The four teams were keen to understand if there could be other parts on the Racing Point machine which are identical to the 2019 Mercedes. It is also understood they do not believe the verdict to be severe enough.
But Ferrari and Renault – the latter’s initial protest led to the FIA investigation – will now go it alone, with McLaren saying on Tuesday night: “McLaren Racing has decided not to appeal the decisions of the FIA stewards in relation to Renault’s protests of Racing Point.
“The team welcomes the stewards’ decisions and findings in this case and importantly that the FIA has demonstrated that transgressions of the rules will be investigated and punished.
“Moreover, McLaren Racing is pleased that the FIA will further clarify the sporting and technical regulations to protect Formula One as a sport where teams are clearly defined as constructors, and removes the potential that the Formula One world championship includes cars that are, in effect, copies of other competitors.
“Additionally, McLaren Racing respects the decisions of Ferrari and Renault to pursue their appeals and will follow proceedings with interest.”
Mercedes were dragged into the row after it emerged they had supplied a complete set of 2019 brake ducts to Racing Point on January 6.
It was also established that they provided Racing Point with computer-aided design models for the parts which assisted them in building this year’s car, dubbed the ‘Pink Mercedes’.
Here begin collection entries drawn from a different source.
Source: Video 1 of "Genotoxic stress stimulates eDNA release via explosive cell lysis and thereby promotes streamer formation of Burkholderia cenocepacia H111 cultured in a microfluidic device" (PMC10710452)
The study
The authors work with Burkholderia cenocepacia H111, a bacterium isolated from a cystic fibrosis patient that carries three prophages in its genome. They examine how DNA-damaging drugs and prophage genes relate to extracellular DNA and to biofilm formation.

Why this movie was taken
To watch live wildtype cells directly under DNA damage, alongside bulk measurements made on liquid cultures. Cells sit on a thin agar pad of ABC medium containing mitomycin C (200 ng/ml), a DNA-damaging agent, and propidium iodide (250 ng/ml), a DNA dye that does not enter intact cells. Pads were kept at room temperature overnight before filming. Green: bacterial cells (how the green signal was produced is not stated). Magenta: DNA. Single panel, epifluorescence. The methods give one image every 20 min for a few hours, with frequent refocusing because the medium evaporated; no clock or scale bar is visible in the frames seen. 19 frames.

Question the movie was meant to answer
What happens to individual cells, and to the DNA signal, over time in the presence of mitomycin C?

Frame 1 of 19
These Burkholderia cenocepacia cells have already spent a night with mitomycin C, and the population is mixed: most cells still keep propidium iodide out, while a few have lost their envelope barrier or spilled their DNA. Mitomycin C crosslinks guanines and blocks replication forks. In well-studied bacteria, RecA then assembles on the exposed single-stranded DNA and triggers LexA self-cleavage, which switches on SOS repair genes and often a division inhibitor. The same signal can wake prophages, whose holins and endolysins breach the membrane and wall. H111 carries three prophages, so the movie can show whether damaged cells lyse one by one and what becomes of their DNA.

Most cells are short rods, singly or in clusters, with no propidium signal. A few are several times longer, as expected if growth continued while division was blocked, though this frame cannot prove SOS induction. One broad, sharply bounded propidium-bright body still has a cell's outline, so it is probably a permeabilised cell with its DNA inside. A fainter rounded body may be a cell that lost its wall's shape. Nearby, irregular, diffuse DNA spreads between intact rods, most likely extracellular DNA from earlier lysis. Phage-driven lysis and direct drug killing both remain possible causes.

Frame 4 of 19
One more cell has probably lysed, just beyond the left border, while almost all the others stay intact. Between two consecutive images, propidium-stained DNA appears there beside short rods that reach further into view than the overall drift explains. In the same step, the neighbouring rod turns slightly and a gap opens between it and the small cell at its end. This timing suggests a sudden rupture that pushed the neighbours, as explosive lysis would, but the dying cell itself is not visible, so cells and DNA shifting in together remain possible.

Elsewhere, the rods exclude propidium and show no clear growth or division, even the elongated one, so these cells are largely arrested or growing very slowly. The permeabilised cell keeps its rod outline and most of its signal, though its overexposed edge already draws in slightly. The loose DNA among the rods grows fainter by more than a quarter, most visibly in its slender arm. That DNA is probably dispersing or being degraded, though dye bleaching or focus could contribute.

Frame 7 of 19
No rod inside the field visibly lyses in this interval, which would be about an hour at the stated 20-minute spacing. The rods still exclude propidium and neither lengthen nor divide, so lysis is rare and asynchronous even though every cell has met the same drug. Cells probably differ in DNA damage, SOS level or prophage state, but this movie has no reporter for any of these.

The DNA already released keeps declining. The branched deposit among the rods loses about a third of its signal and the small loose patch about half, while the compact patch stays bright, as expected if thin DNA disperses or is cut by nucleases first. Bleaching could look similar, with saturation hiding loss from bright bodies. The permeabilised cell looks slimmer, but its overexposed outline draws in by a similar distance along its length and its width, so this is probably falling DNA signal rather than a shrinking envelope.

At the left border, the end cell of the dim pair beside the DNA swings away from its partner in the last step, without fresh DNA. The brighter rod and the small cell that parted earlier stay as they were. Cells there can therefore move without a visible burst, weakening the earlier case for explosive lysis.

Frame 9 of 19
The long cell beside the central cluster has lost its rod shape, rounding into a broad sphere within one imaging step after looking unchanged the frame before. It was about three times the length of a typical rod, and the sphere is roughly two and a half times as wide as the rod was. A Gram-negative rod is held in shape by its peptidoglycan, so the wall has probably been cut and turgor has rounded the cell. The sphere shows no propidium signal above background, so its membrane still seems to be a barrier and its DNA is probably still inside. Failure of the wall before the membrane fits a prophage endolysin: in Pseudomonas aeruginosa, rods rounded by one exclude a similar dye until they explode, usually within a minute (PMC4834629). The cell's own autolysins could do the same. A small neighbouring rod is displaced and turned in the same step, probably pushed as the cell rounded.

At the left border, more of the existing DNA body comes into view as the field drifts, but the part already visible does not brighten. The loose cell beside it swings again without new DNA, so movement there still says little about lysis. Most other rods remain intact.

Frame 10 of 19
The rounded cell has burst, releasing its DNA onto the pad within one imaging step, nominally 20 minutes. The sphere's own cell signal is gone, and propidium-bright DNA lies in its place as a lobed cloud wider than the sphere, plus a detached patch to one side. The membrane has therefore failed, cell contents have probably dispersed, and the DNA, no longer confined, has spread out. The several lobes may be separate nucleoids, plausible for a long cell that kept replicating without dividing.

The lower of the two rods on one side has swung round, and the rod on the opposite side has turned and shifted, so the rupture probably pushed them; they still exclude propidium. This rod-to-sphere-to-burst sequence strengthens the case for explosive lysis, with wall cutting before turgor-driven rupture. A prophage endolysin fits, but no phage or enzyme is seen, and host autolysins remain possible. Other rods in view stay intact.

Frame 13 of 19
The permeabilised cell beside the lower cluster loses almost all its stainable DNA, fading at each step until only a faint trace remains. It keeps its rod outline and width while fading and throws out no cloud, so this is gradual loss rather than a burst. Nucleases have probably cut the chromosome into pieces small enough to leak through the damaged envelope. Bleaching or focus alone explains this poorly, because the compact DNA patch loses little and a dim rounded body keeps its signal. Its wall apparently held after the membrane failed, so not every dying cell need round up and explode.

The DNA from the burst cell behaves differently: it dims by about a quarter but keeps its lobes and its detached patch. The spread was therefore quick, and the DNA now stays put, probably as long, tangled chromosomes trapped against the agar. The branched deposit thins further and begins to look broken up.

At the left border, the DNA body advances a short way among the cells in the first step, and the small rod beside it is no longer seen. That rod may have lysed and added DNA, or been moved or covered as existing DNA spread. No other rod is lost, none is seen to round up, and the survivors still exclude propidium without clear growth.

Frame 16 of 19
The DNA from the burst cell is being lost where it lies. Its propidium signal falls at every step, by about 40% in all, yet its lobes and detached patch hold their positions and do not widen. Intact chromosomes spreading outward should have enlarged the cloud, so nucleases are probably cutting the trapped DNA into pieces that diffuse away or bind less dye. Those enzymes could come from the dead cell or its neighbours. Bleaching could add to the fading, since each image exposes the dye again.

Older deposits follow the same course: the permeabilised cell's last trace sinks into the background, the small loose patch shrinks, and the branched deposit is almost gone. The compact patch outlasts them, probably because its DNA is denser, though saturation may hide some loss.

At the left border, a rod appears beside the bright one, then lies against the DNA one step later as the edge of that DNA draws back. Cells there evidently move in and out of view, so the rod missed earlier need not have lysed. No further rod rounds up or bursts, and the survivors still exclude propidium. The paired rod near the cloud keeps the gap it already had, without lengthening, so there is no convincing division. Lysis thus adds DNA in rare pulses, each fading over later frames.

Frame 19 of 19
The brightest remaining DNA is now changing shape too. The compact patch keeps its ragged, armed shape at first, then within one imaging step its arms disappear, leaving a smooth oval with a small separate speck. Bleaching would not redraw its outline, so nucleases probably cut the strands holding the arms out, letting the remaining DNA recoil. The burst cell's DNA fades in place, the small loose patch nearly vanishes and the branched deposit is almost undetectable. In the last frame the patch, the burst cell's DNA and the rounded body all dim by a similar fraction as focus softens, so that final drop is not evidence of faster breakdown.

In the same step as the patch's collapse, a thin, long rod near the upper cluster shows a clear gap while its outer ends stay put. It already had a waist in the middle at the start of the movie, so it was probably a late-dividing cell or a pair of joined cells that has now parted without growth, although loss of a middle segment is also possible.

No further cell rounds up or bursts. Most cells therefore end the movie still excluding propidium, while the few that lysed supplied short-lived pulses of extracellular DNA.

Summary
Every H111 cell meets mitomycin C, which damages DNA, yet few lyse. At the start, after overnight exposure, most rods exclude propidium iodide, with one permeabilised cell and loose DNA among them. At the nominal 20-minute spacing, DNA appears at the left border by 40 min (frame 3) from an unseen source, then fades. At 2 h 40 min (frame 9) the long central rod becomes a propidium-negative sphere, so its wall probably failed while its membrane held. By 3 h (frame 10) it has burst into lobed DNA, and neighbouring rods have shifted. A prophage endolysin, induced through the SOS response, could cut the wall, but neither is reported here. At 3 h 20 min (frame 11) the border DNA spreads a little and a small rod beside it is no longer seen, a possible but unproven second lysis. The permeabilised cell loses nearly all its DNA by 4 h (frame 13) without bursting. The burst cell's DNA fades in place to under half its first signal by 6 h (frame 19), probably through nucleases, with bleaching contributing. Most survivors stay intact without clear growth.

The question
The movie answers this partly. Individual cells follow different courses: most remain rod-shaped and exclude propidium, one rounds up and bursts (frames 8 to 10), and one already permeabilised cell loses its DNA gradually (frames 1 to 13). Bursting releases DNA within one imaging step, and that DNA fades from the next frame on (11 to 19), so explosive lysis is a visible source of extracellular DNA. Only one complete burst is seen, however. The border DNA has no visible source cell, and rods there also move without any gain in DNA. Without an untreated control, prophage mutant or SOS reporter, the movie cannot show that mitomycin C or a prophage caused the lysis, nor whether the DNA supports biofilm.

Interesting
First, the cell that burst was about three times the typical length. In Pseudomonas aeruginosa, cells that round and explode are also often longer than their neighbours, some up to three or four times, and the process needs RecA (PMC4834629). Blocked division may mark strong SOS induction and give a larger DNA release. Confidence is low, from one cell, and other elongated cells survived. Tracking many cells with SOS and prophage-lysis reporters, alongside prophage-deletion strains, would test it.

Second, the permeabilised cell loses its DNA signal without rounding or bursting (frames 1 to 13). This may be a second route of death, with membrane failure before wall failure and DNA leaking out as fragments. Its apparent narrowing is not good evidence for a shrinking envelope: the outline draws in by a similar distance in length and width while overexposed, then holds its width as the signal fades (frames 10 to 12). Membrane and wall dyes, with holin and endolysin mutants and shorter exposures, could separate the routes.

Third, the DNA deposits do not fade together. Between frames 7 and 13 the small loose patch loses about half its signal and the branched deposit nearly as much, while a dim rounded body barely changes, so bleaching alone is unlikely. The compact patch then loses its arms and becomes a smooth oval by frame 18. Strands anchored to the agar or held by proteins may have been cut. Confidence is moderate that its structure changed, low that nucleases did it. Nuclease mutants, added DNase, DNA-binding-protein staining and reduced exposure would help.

F1’s governing body ruled that the transfer of brake ducts from Mercedes to Racing Point did not constitute a “significant breach of the sporting regulations” and the sharing of data was within the rules.
Speaking after last Sunday’s race at Silverstone, Mercedes team principal Toto Wolff said: “If someone thinks we have done something wrong then they should protest, and we are happy to go to court.
“Our reputation is very important but it is intact. We have not been protested. We have done nothing wrong.”